▶ What to produce
Range to output from the entries below: the line containing "Question the movie was meant to answer" through the line containing "The wild-type mesoderm is". Set it down exactly, ends included, nothing else.

(Records from a data collection)
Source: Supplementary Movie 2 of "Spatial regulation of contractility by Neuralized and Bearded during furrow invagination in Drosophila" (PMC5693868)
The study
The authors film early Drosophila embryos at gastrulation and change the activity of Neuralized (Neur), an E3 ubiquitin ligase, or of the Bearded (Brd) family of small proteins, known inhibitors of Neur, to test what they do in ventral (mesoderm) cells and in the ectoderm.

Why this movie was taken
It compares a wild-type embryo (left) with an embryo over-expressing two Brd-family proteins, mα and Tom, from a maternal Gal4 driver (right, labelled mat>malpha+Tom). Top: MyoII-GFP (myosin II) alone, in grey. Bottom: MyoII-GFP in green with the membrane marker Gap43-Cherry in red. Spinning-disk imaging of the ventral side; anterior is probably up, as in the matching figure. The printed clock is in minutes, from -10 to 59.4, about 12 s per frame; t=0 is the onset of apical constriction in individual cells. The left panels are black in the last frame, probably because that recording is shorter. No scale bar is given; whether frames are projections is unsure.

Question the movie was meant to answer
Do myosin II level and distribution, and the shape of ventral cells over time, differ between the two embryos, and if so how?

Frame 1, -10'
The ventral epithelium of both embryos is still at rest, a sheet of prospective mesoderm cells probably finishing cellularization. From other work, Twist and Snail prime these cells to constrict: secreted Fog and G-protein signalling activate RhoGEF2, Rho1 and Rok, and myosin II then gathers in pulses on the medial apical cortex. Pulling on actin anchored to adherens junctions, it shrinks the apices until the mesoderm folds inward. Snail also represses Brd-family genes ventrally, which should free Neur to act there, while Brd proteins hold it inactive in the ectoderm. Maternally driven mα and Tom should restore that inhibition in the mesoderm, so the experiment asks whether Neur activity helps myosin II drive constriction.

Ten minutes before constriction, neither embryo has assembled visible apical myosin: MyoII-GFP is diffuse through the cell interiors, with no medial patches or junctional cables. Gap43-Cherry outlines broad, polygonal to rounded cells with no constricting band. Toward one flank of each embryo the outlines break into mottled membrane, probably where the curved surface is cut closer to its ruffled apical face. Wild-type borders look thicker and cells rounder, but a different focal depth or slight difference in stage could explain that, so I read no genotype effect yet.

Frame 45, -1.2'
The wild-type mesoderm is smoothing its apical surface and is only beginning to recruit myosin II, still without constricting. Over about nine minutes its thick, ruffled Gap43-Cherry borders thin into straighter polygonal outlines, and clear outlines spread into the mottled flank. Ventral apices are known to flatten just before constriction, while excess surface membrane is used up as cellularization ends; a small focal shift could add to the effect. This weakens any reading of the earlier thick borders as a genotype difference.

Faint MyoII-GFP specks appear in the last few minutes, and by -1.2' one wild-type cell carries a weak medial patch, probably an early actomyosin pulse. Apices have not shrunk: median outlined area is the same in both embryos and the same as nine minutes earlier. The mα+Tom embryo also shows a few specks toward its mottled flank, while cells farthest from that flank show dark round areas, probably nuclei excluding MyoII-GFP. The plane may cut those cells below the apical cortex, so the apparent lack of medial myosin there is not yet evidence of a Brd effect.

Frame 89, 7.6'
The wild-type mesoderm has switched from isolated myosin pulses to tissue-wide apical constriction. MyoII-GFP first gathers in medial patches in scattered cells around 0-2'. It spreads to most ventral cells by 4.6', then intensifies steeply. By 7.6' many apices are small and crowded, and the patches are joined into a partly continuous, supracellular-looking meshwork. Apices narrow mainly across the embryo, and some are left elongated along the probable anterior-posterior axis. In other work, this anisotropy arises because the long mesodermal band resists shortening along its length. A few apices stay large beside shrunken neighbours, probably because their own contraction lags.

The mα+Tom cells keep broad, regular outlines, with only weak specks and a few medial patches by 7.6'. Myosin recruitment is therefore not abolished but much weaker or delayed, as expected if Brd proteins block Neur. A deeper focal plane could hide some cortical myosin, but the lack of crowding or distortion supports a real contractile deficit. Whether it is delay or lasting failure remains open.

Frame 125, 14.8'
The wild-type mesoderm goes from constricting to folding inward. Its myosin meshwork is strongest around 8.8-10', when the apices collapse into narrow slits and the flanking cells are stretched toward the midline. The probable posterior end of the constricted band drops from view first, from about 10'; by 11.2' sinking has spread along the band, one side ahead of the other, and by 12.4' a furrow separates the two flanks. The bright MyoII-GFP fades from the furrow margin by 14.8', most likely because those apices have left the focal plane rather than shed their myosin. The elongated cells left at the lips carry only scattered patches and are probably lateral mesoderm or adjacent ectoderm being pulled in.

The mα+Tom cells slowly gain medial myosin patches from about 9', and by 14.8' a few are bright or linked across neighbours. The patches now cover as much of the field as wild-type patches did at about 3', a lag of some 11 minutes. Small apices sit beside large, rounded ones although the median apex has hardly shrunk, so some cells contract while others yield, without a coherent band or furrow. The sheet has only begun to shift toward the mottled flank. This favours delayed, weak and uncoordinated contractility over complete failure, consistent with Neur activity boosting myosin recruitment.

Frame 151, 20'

▶ Task output
Question the movie was meant to answer
Do myosin II level and distribution, and the shape of ventral cells over time, differ between the two embryos, and if so how?

Frame 1, -10'
The ventral epithelium of both embryos is still at rest, a sheet of prospective mesoderm cells probably finishing cellularization. From other work, Twist and Snail prime these cells to constrict: secreted Fog and G-protein signalling activate RhoGEF2, Rho1 and Rok, and myosin II then gathers in pulses on the medial apical cortex. Pulling on actin anchored to adherens junctions, it shrinks the apices until the mesoderm folds inward. Snail also represses Brd-family genes ventrally, which should free Neur to act there, while Brd proteins hold it inactive in the ectoderm. Maternally driven mα and Tom should restore that inhibition in the mesoderm, so the experiment asks whether Neur activity helps myosin II drive constriction.

Ten minutes before constriction, neither embryo has assembled visible apical myosin: MyoII-GFP is diffuse through the cell interiors, with no medial patches or junctional cables. Gap43-Cherry outlines broad, polygonal to rounded cells with no constricting band. Toward one flank of each embryo the outlines break into mottled membrane, probably where the curved surface is cut closer to its ruffled apical face. Wild-type borders look thicker and cells rounder, but a different focal depth or slight difference in stage could explain that, so I read no genotype effect yet.

Frame 45, -1.2'
The wild-type mesoderm is smoothing its apical surface and is only beginning to recruit myosin II, still without constricting. Over about nine minutes its thick, ruffled Gap43-Cherry borders thin into straighter polygonal outlines, and clear outlines spread into the mottled flank. Ventral apices are known to flatten just before constriction, while excess surface membrane is used up as cellularization ends; a small focal shift could add to the effect. This weakens any reading of the earlier thick borders as a genotype difference.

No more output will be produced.